The benefits of a strategic acquisition or partnership may also take considerable time to develop, and we cannot be certain that any particular strategic acquisition or partnership will produce the intended benefits. Further, acquisitions could result in potential dilutive issuances of equity securities, use of significant cash balances or incurrence of debt (and increased interest expense), contingent liabilities or amortization expenses related to intangible assets, or write-offs of goodwill and intangible assets. If we are unable to identify and complete strategic acquisitions or partnerships, our business, financial condition, and results of operations could be adversely affected.
Our strategic acquisitions and partnerships may expose us to tax risks.
From time to time, we have acquired and may acquire companies, assets, businesses, and technologies and we have entered into and may enter into other strategic partnerships and transactions. We face a variety of tax risks related to such transactions, including that we may be required to make tax withholdings in various jurisdictions in connection with such transactions or as part of our continuing operations following a transaction, and that the companies or businesses we acquire may cause us to alter our international tax structure or otherwise create more complexity with respect to tax matters. Additionally, while we typically include indemnification provisions in our definitive agreements related to strategic acquisitions and partnerships, these indemnification provisions may be insufficient in the event that tax liabilities are greater than expected or in areas that are not fully covered by indemnification. If we are unable to adequately predict and address such tax issues as they arise, our business, financial condition, and results of operations could be adversely affected.
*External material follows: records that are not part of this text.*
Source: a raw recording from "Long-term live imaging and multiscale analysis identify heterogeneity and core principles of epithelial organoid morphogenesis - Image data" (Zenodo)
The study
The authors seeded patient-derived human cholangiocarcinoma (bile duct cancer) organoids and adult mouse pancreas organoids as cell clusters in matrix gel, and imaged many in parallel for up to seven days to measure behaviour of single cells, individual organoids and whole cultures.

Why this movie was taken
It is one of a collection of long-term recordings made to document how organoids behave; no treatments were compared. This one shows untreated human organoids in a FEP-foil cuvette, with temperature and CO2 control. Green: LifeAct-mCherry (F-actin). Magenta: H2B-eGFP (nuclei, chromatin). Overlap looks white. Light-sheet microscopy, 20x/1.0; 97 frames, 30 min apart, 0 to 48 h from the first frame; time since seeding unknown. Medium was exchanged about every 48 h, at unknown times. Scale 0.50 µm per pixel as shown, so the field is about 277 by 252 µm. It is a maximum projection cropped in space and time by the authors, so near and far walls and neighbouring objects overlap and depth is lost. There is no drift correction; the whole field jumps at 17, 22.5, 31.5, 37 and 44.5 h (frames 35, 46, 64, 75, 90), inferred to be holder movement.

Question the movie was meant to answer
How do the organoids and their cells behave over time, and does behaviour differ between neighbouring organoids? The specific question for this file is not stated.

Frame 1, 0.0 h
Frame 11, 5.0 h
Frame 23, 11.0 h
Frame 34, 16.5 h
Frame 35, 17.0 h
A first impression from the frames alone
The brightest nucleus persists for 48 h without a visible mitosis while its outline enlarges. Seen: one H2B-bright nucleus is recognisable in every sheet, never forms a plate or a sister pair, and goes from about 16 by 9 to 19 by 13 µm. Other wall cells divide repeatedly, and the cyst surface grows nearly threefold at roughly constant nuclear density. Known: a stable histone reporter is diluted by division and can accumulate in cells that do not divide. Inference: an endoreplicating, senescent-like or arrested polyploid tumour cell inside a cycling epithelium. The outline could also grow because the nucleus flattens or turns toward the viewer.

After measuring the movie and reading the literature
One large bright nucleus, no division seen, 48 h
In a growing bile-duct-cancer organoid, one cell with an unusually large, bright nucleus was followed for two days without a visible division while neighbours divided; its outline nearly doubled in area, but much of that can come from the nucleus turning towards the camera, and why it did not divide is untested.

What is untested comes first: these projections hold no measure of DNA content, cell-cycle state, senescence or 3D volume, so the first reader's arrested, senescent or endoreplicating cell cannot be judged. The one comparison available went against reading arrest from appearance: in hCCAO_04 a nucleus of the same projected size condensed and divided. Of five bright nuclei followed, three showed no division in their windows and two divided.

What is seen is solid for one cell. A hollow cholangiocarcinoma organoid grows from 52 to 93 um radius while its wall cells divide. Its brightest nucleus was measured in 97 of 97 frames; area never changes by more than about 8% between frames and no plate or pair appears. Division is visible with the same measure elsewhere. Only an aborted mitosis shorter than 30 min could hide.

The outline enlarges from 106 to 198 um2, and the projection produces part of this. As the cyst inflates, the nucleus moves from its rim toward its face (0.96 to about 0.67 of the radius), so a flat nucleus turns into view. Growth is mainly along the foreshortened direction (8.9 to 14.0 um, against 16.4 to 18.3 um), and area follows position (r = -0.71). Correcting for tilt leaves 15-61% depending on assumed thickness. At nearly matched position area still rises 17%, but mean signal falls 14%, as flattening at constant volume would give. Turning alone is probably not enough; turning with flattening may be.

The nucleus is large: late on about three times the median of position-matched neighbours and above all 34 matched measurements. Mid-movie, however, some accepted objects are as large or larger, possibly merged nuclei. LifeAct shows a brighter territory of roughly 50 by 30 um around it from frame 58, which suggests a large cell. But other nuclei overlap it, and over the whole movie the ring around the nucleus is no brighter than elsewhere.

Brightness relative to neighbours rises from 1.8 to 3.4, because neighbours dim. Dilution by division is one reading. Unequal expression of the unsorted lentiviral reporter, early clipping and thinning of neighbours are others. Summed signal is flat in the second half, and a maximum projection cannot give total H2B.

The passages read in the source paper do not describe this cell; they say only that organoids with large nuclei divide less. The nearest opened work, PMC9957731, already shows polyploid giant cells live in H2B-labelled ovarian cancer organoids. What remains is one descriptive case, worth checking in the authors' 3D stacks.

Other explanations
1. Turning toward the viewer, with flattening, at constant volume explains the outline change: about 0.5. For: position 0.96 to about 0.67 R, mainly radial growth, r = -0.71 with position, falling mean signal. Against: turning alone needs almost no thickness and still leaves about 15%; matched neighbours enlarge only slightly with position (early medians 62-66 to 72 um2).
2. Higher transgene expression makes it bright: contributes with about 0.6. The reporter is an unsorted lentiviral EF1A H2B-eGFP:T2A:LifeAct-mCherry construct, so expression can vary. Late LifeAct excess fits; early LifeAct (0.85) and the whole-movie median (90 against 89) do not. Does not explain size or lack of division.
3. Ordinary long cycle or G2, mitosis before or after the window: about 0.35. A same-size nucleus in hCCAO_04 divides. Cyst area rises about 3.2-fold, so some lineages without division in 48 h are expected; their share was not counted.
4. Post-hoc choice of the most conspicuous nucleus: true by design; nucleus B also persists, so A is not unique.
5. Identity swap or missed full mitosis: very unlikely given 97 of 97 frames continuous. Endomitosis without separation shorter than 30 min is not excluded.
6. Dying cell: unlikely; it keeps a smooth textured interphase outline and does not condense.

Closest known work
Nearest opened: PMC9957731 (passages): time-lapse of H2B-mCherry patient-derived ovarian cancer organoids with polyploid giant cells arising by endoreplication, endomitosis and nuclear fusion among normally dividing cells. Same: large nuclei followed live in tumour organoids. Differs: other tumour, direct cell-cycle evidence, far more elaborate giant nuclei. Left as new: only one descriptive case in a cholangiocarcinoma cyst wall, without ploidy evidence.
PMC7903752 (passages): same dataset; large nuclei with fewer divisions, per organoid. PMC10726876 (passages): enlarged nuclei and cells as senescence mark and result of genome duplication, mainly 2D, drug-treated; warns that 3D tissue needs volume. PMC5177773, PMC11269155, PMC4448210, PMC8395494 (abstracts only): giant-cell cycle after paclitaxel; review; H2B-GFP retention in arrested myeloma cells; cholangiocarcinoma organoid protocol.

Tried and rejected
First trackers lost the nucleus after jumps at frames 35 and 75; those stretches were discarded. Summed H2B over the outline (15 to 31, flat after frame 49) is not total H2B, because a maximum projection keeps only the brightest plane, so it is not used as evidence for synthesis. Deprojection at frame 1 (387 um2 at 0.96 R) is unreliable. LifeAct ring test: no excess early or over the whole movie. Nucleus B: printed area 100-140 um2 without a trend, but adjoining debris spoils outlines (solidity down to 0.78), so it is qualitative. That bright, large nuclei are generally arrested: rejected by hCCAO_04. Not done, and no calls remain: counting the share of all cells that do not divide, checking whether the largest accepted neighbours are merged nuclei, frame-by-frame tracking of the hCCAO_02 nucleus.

We have entered into strategic partnerships with mobile gaming studios, and a failure to maintain such relationships may harm our ability to launch new Apps as well as our brand and reputation.
From time to time, we have entered into strategic partnerships with mobile gaming studios (our Partner Studios). We have historically allowed these Partner Studios to continue their operations with a degree of autonomy. In certain of these transactions, we have bought games from such Partner Studios and entered into development agreements whereby such Partner Studios provide us support in developing and improving games and grant us a right of first refusal with respect to future games. These agreements typically have a fixed term, after which our Partner Studios may choose not to continue working with us. Any deterioration in our relationship with these Partner Studios may harm our ability to monetize the games we purchase and launch future mobile games developed by these Partner Studios and may lead to such Partner Studios choosing not to renew their partnerships with us. Further, if a Partner Studio becomes dissatisfied with us, our brand and reputation may be harmed and we may have more difficulty entering into similar partnerships in the future. Additionally, our international Partner Studios may be located in areas with less certain legal and regulatory regimes or
 
27

more potential risks, which may increase our costs to maintain such strategic partnership. If we are unable to maintain any of these partnerships, we may be required to invest significant resources in expanding our other studios or entering into agreements with additional mobile gaming studios in order to continue producing the same volume and quality of Apps, and our business, financial condition, and results of operations could be adversely affected.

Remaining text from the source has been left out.